恩,身材还可以,不胖不瘦,不高不矮,可是看到那排打了发胶,高高立起的刘海,就是当年流行的“j公翘”,谢荷再一次流泪了:这悲催的流行趋势哟,你让21世纪重生过来的姑娘怎么活?
踩脚裤塞在靴子里可以忍,这个“j公翘”不能忍,她果断的命令新郎打点水进来,毫不犹豫的用水洗掉了发胶,左弄右弄的把那排刘海弄顺了,小钟教官忍不住又夸奖:“老婆这样更精神更好看了。”
一对新人总算收拾妥帖,打开房门,外面赫然是一个小院子。
院子一边摆了一盆盆常见的花卉,靠墙角的一溜地上则种着一片绿油油的葱。而另一边,则在两棵树的中间搭了一个架子,爬在上面的没什么叶子了不知是七里香还是紫藤。而靠架子外边的是一个厕所,靠里边的则是水池和洗衣台。
非常有种田文的气质,谢荷满意的点点头。
原来钟树的家是在一个小镇上,父母都是工人,有个大四岁的姐姐早已出嫁了,不过嫁得不远,隔三叉五的会带着小外甥回来看看。
打量着这个带院子的平房,谢荷还是满喜欢的。除了厕所在院子之外,在21世纪的大城市,拥有带院子的平房,是多么奢华的一个事情哟。
“哎呀,你们起来了,快来吃饭。”看到d房夜后的小两口出来了,婆婆赶忙热情的出了堂屋招呼着。
天哪,不但有老公还有公婆了,心里一下子还有点适应不过来,不过看老人家慈眉善目的模样,她还是面不改色甜甜的喊了一声:“妈。”
“哎……”婆婆拉长声音应着,忙上来亲热的拉她去吃饭。
进了堂屋,婆婆去厨房端饭菜,她看到墙上贴的挂历,跑过去一看:1995年1月。
啊,这就是说,她比以前老了10多岁(…__…)b。小钟教官已经绅士的把凳子拉开叫道:“老婆来坐。”她立刻眉开眼笑:又没有马上老十多岁,还拣了个便宜老公,你就知足了吧。

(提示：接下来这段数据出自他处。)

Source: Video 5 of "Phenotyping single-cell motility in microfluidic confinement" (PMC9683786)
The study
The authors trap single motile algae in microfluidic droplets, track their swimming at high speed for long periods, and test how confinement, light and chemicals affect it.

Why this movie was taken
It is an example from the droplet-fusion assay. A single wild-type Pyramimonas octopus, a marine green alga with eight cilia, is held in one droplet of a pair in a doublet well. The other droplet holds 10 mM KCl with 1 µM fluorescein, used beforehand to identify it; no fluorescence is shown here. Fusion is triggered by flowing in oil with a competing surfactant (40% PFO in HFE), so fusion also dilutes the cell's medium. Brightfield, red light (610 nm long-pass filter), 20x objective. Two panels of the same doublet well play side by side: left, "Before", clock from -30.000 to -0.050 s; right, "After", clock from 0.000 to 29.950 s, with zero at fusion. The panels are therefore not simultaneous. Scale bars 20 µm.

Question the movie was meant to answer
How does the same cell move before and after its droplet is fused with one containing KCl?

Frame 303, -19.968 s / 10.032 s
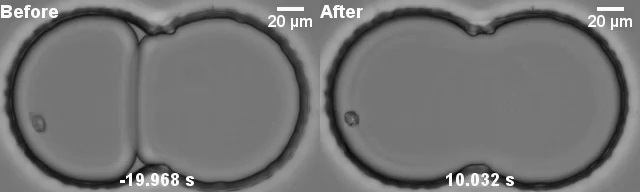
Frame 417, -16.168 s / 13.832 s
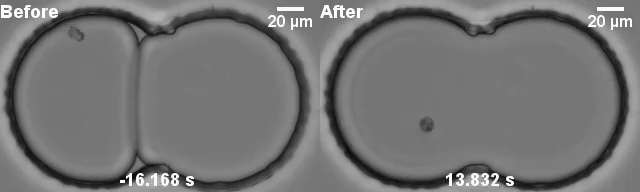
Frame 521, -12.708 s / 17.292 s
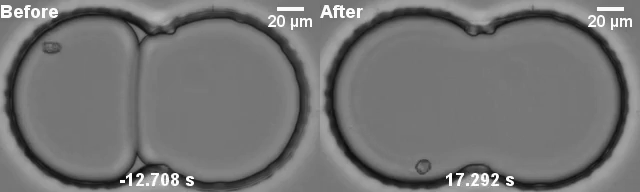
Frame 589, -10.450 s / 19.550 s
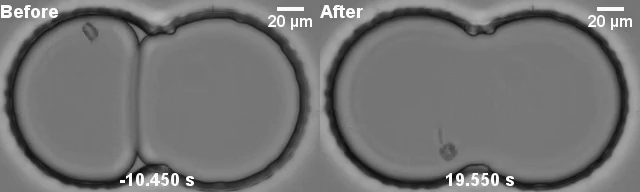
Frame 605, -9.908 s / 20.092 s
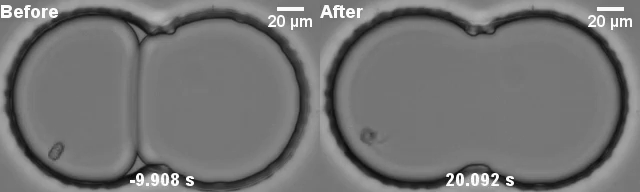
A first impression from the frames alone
Five full-speed rushes, each starting at the outer wall and running the same way along the lower wall. Frames (tracked in the notes): rushes at about 10.5, 11.9, 17.1, 20.6 and 22.1 s reach about 270-440 µm/s within long slow phases, and each follows arrival at the outer wall. Frames 515-521 and 618-669 bracket such trips. Established: touching a cilium can trigger shocks in this species (PMC7616082). Inference: contact may still switch on forceful beating after sustained running has failed, so the motor works and spontaneous run maintenance is what is impaired. Several rushes last 0.12-0.34 s, longer than the shocks under 100 ms described in open medium.

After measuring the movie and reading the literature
Five wall rushes; touch or flow not separated
In one weakened eight-ciliated alga, all five arrivals at the left edge of its fused droplet were followed by a rush the same way along the lower edge at 320-530 µm/s, but this single movie cannot tell whether touch, ordinary swimming along the wall or moving fluid caused it.

Pyramimonas octopus normally swims along its long axis, in forward runs and brief backward shocks. What cannot be tested here comes first: there are no tracers and the cilia are not resolved at contact, so the cause of these rushes stays open.

What is seen, in one cell: after fusion the cell slows to a median 22 µm/s, yet five times it speeds along the droplet edge at peak steps of 320-532 µm/s. All 16 steps above 190 µm/s lie within 9 µm of the wall. All five arrivals at the left outer wall led to a rush, all in the same direction. The first reader's observation therefore holds.

Touch as the trigger is possible. Contact with one cilium can set off a shock in this species, and speed doubled after 4 of 6 arrivals, against 2 of 23 before fusion. Against it, the one visit that began on the lower wall lasted 2.0 s within 9 µm without a rush, although it did not come quite as close as three rush onsets. In four of five rushes the cell was already moving at 60-177 µm/s in the interior, though long cilia could touch before the body. Rushes last 0.13-0.33 s, longer than described shocks, but a train of shocks would look the same at this frame rate.

Circulating fluid is a slightly better single account, about 40%. After 6 s the cell moves rightward at the wall and leftward inside in a closed loop (24 of 26 and 32 of 33 steps, from only about four return legs). The surrounding oil had just been exchanged, cells are known to orbit in droplet vortices, and the paper's KCl cell 4 shows paired loops. But the flow would have to be pulsed, nothing else moves with it, and a filament trails the cell as if it were swimming.

I had leaned on body orientation: in rushes the axis is off the motion by a median 52°, against 15° before fusion. A further test weakened this. The cell is equally misaligned in slower steps after fusion, and its axis turns 50-64° between kept frames. So rushes are not straight axial runs, but turning swimmers are not excluded. Wall-guided swimming remains at about 33%, touch at about 22%.

The paper describes erratic swimming and decay, and plots this trajectory as KCl cell 5 in Figure 7—figure supplement 1 without mentioning rushes. Table 1 shows fusion halves most ions and hardly raises K+, so this is largely a dilution response. Verdict: real movement in one cell, cause undecided.

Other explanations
1. Self-propulsion guided by the wall, no touch sensing (about 33%). For: trailing filament during the approaches; speeds are in the species' run range (300-400 µm/s in white light); the 20.6 s rush is mostly axial; movement began before the wall in 4 of 5. Against: speed jumps only at the wall; one direction 5 of 5.
2. Contact-triggered beating, the first reader's idea (about 22%). For: 5 of 5 left-wall arrivals led to a rush; post-arrival speed doubled 4 of 6 times vs 2 of 23 Before (nominal p = 0.008, arrivals not independent); the 10.5 s rush began 0.4 s after arrival while the cell was slow; contact with one cilium triggers shocks. The pre-arrival movement does not exclude it, because cilia may touch before the body does. Against: 2 s near the lower wall without a rush; rushes outlast the described under-100 ms shocks, and stimulated shocks are described as identical to spontaneous ones. A series of short shocks cannot be resolved here.
3. Tracking or splice artefact (under 3%): excluded by frame views.

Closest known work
Nearest: PMC7616082 (opened): contact with one flagellum triggers shocks under 100 ms in this species. What is left as new: repeated 0.13-0.33 s one-way wall rushes by one cell after ionic dilution, cause unknown.
PMC9683786 (source, opened): same trajectory plotted; rushes not analysed.
PMC8304737 (opened): cells orbit in a droplet vortex, faster away from the centre; imposed flow, not swimming algae.
PMC10206458 (opened): Paramecium reacts to about 10% of contacts, two-thirds of those delayed about 150 ms; another organism, reversals.
PMC9586295 (abstract only): wall contact changes turning and speed in Heterosigma.

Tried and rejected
Steady flow: rejected (slow at the lower wall at 4-6 s). Wall movement in rushes: none found, though the same residual shows the wall settling right after fusion. Tracer search: no moving tracer. Residual circling from Before: no lower-wall bias, and overall more clockwise steps (257 vs 145), opposite to the rushes. Body-axis test: repeated with several thresholds and aspect bins; the difference from Before persists but is not rush-specific, and only about 6-9 rush steps fall in any one bin, so I no longer treat it as strong evidence against swimming. My first submission called this 'probably flow' and an artefact; withdrawn as too strong. First Before track was corrupted by the moving interface and redone. Wall distances are from the cell centre; cilium contact was not measured.

公婆已经吃过了,饭菜给他们温着,端出来是清淡的小粥,几个菜包子,切成两半的红心咸鸭蛋,还有一碟泡菜和几根酱黄瓜,看起来满有食欲的。
何月以前来过钟家几次,所以谢荷也就不那么拘谨了,在钟树殷勤的招呼下,吃了一顿舒服的早餐。
要知道,重生前,她可是个宅女,上班后就没有好好的吃过早餐,经常在路上随便买点什么就对付了。
按谢荷的理解,蜜月期两个人应该出去旅游度蜜月的,虽然何月的家在另一个镇上,但是这里有一对新人第三天回娘家的习俗,况且钟树加上年假,才半个月的假期,连留在家里过年的时间都没有。
想到重生之后凭空多出来的一对父母和亲戚,谢荷又头大了。她来钟家的次数不多,钟树从小就在外生活,也是说的普通话,何月教幼儿园和他也是普通话交流,可是回到娘家,那不熟悉的方言不就露馅了?
再说婚假完之后,她就要以何月的身份去教小孩子,虽然说她也满喜欢小朋友的,可是她哪里会教哇?
不行不行,得想办法呀。
饭后她把钟树拉回房间,做小鸟依人状的抱住钟树的细腰,磨蹭着他厚实的胸膛。
钟树紧紧的回抱她:“老婆,你是不是想了?”
004
想,还是不想?
其实她是想的,很久以前就想了,各种猥琐花痴闷s的想。
只是身体跟不上思想前进的脚步,被圈叉而死的新娘拖了欲/望的后腿,而身体的润滑是快乐的生产力,要以人为本才能长久的发展,所谓欲速则不达,原地复活之后她需要等血条回满、buff全开才能再尝试。